In December 1948, the United Nations General Assembly adopted the Convention on the Prevention and Punishment of the Crime of Genocide which established genocide as a crime under international law. The convention set out five activities which, individually or together, could constitute genocide:
- Killing members of the group;
- Causing serious bodily or mental harm to members of the group;
- Deliberately inflicting on the group conditions of life calculated to
bring about its physical destruction in whole or in part;
- Imposing measures intended to prevent births within the group;
- Forcibly transferring children of the group to another group.
Two events have been determined as genocide since the Holocaust by international competent bodies:
The International Criminal Tribunal for Rwanda determined the killing of Tutsi and moderate Hutu in Rwanda in 1994 to be genocide.

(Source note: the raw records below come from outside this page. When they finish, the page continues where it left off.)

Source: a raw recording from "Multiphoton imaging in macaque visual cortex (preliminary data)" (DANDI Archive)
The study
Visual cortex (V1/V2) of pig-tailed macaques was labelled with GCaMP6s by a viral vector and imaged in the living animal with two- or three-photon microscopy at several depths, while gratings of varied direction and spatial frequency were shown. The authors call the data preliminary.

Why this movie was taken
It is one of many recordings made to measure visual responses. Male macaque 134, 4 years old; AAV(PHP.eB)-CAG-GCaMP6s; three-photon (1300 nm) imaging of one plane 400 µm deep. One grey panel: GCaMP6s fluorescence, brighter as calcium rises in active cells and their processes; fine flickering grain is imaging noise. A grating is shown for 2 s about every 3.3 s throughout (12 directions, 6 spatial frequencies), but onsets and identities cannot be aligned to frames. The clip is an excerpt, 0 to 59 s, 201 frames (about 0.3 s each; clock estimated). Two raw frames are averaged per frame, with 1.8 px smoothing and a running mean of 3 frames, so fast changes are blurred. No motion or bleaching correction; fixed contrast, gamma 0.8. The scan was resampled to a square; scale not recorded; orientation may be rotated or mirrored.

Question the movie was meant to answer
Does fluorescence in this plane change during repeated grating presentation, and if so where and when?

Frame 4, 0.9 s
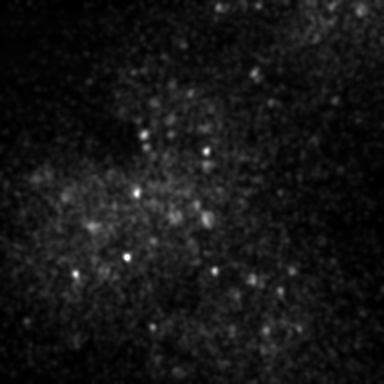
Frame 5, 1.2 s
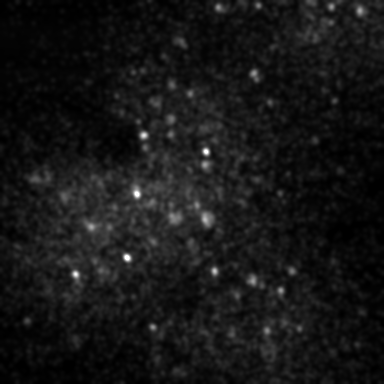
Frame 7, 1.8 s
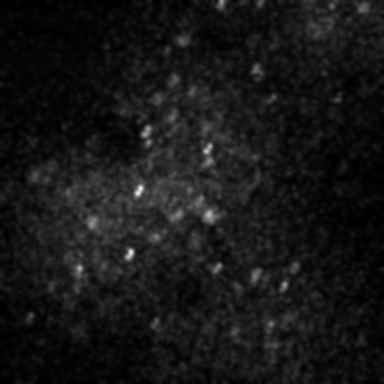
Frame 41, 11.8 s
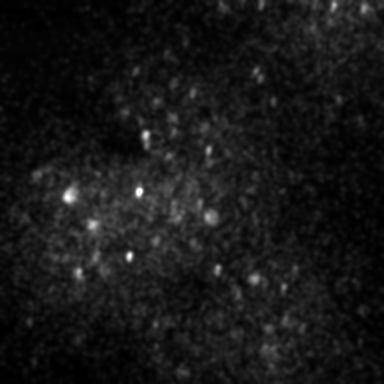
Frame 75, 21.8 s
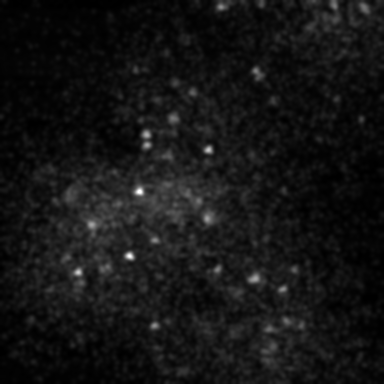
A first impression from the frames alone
Separate neuropil regions brighten with the single strong cell, suggesting a plane-wide activity state. Seen: around 11.8 s the haze is raised in the central patch and also in the separate upper-right and lower-right labelled regions, and it sinks as the left soma decays. The two brightest compact spots show no comparable gain in total light. Established: neuropil pools signal from many axons and dendrites and can be driven by stimuli or by spontaneous cortical states. Inference: the cell fired inside a shared input volley. A purely local recurrent event would not be expected to reach all the regions. If grating-driven, broad neuropil with one strongly responding soma would mean dense input but sparse output in this plane.

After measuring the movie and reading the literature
Background glow rises with one monkey neuron
In this monkey visual cortex plane the diffuse glow around cells really did rise once in four labelled patches as one cell flared, but whether a grating or a spontaneous state caused it is untested, and other surges in this and sister movies mostly involve different patches.

What could not be tested comes first. Whether this surge was caused by a grating or arose spontaneously is unknown: there is no stimulus alignment, no repeat and no EEG or eye record, and the rhythm test is negative in this clip (p=0.17).

What is seen: at about 12 s one cell on the left flares roughly sevenfold, and the diffuse glow of unresolved axons and dendrites rises in 4 of 4 labelled regions by 26-39% above the display floor, all peaking at frames 40-41, with the soma at 41. It is one event, and the only window in the clip with all four rising strongly.

Artefact is unlikely but not every check was clean. Dark areas rise by a similar fraction of a very small signal, although the extreme corner does not move. Of 64 other compact bodies 44 rise, summed +13.7%, half of what a gain change predicts. The two brightest spots rise 5% together rather than 27%, only about 2 standard deviations short. Stronger evidence is that another surge raised the upper patch 44% and the lower-right 3%. Motion and a focus proxy predict little of the rise. Smoothing and running averages could make the small haze-before-soma lag, but not a joint rise in distant patches.

The rise does not show a plane-wide activity state. Maps of three surges in this clip are reproducible between halves of the pixels (0.57-0.86), yet differ from one another (-0.14 to 0.27). Over five movies, 21 of 26 pairs of surges have dissimilar maps. In 355, from the same animal, two opposed layouts recur (r=0.89 and 0.65 within, -0.63 to -0.73 between), as an alternating functional map would (inference). Haze surges appear in 5 of 5 other movies, but the grating rhythm is firm in only 2 of 6. Against a purely stimulus account, regions still co-vary outside the event (mean r 0.35), and this surge is unusually wide.

I favour a grating-evoked neuropil response that suited several patches (about 60%) over a spontaneous or state event (about 30%). Dense input with sparse output is possible here, 1 of 43 bodies being strongly active, but in 351 up to 7 of 40 are, and neuropil is not purely input.

The nearest paper I opened, PMC5519560, already measured reliable, coherent grating-driven neuropil with weakly correlated cells in mouse V1. Column-scale grating signals (PMC4956408) and sparse strong firing (PMC5953536) are known in macaque. What is left is a macaque example. No paper on these recordings was found. Aligning the stimulus log and averaging repeats would decide the cause.

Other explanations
1. Spontaneous or brain-state event shared by the plane: about 30%. For: it is the one window of the clip in which all four regions rise strongly; off-event regions correlate (mean r 0.35; circular-shift 99th percentile 0.15); grating rhythm absent here. Against: 2 of the 3 mapped surges in this clip are patchy. A shared stimulus would give the same correlation, so the two cannot be separated.
2. Laser or detector gain change: about 4%. For: dark areas rise by a similar fraction; spot 137 uncorrected +19%, spot 93 +34%; bodies summed +13.7%, half of the 27% a gain change predicts. Against: two brightest spots +10 observed against +52 predicted (window sd 18), five spots +30 against +106 (sd 31), each only 2.2-2.5 sd short; spot 128 -7%, spot 206 -20%; surge at frame 6 raises upper 44% but LR 3%, though that is a different surge. True detector zero unknown.
3. Monitor light leak: about 1%. An additive leak would lift the extreme corner, which does not move.
4. Motion or focus: about 3%. Shift regression and the focus proxy explain little; the proxy is indirect.
5. Out-of-focus or scattered light from the soma: about 2%. Cannot explain +39% far away at UR.

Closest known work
Nearest: PMC5519560 (opened; mouse V1 layer 2/3, two-photon OGB and GCaMP6s, drifting gratings). Same: strong grating-driven neuropil, more reliable than somata; patches coherent (noise correlation about 0.67-0.82) while cell pairs are below 0.1; states that coherent neuropil signal appears filtered out of cell output. Differs: mouse, aligned repeats, distances to about 200 µm. Left as new: only that similar haze surges, with distinct layouts, are visible in macaque V1/V2, including by three-photon at 400 µm.
PMC4956408 (opened, passages only; macaque V1 widefield GCaMP6f). Same: pooled GCaMP responses to gratings in orientation columns. Differs: widefield, not one optical plane.
PMC5953536 (opened, passages only; awake macaque V1 two-photon). Same: about 0.5% of cells respond strongly to an image. Differs: natural images; not neuropil.
PMC7738493 (opened, passages only; macaque V1 two-photon GCaMP6f, gratings). Same: topographic tuning. Differs: neuropil suppressed in cell selection; passages read do not analyse it.
PMC10213453 (opened, passages only; mouse, intravenous AAV). Method only.

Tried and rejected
Gain change (spots and surge maps): disfavoured, not excluded by spots alone. Light leak (corner box). In-plane motion and focus (proxy). Map differences being noise: rejected by split-half test. Locking of this clip to the grating rhythm: not found, although the same test finds it in 351 and 352. Soma-versus-haze lag: unusable.
Processing: averaging two raw frames, 1.8 px smoothing and the 3-frame running mean blur and delay changes, can create a 1-frame lag, and correlate neighbouring pixels and frames; they cannot create a simultaneous rise in patches hundreds of pixels apart. The fixed contrast cannot either, but floor clipping (2-4% of dark pixels) makes dark-area percentages unreliable. Excerpting limits this to 59 s and cannot show how often such surges occur in the 8073-frame recording. This is one plane, not a projection.

Approximately 100 days between April and July 1994, between 500,000 and 1,000,000 Rwandans, the overwhelming majority of them Tutsis, were killed by the country’s Hutu-run government. The victims were mainly killed face-to-face with machetes and clubs, often in their homes or churches, where they had fled seeking sanctuary.
In addition, the 1995 slaughter of Bosnian Muslims by Bosnian Serbs at Srebrenica in Bosnia has been deemed to have been a genocide by the International Criminal Tribunal for the former Yugoslavia.
This does not mean that other episodes of mass atrocities cannot be qualified as genocide from an academic perspective. Furthermore, crimes than may not meet the legal definition of genocide and would better qualify as “crimes against humanity” or “war crimes” can equally be devastating. Debates about definitions and the nature of particular crimes are important and necessary, but there cannot be a discussion about ranking victims’ sufferings.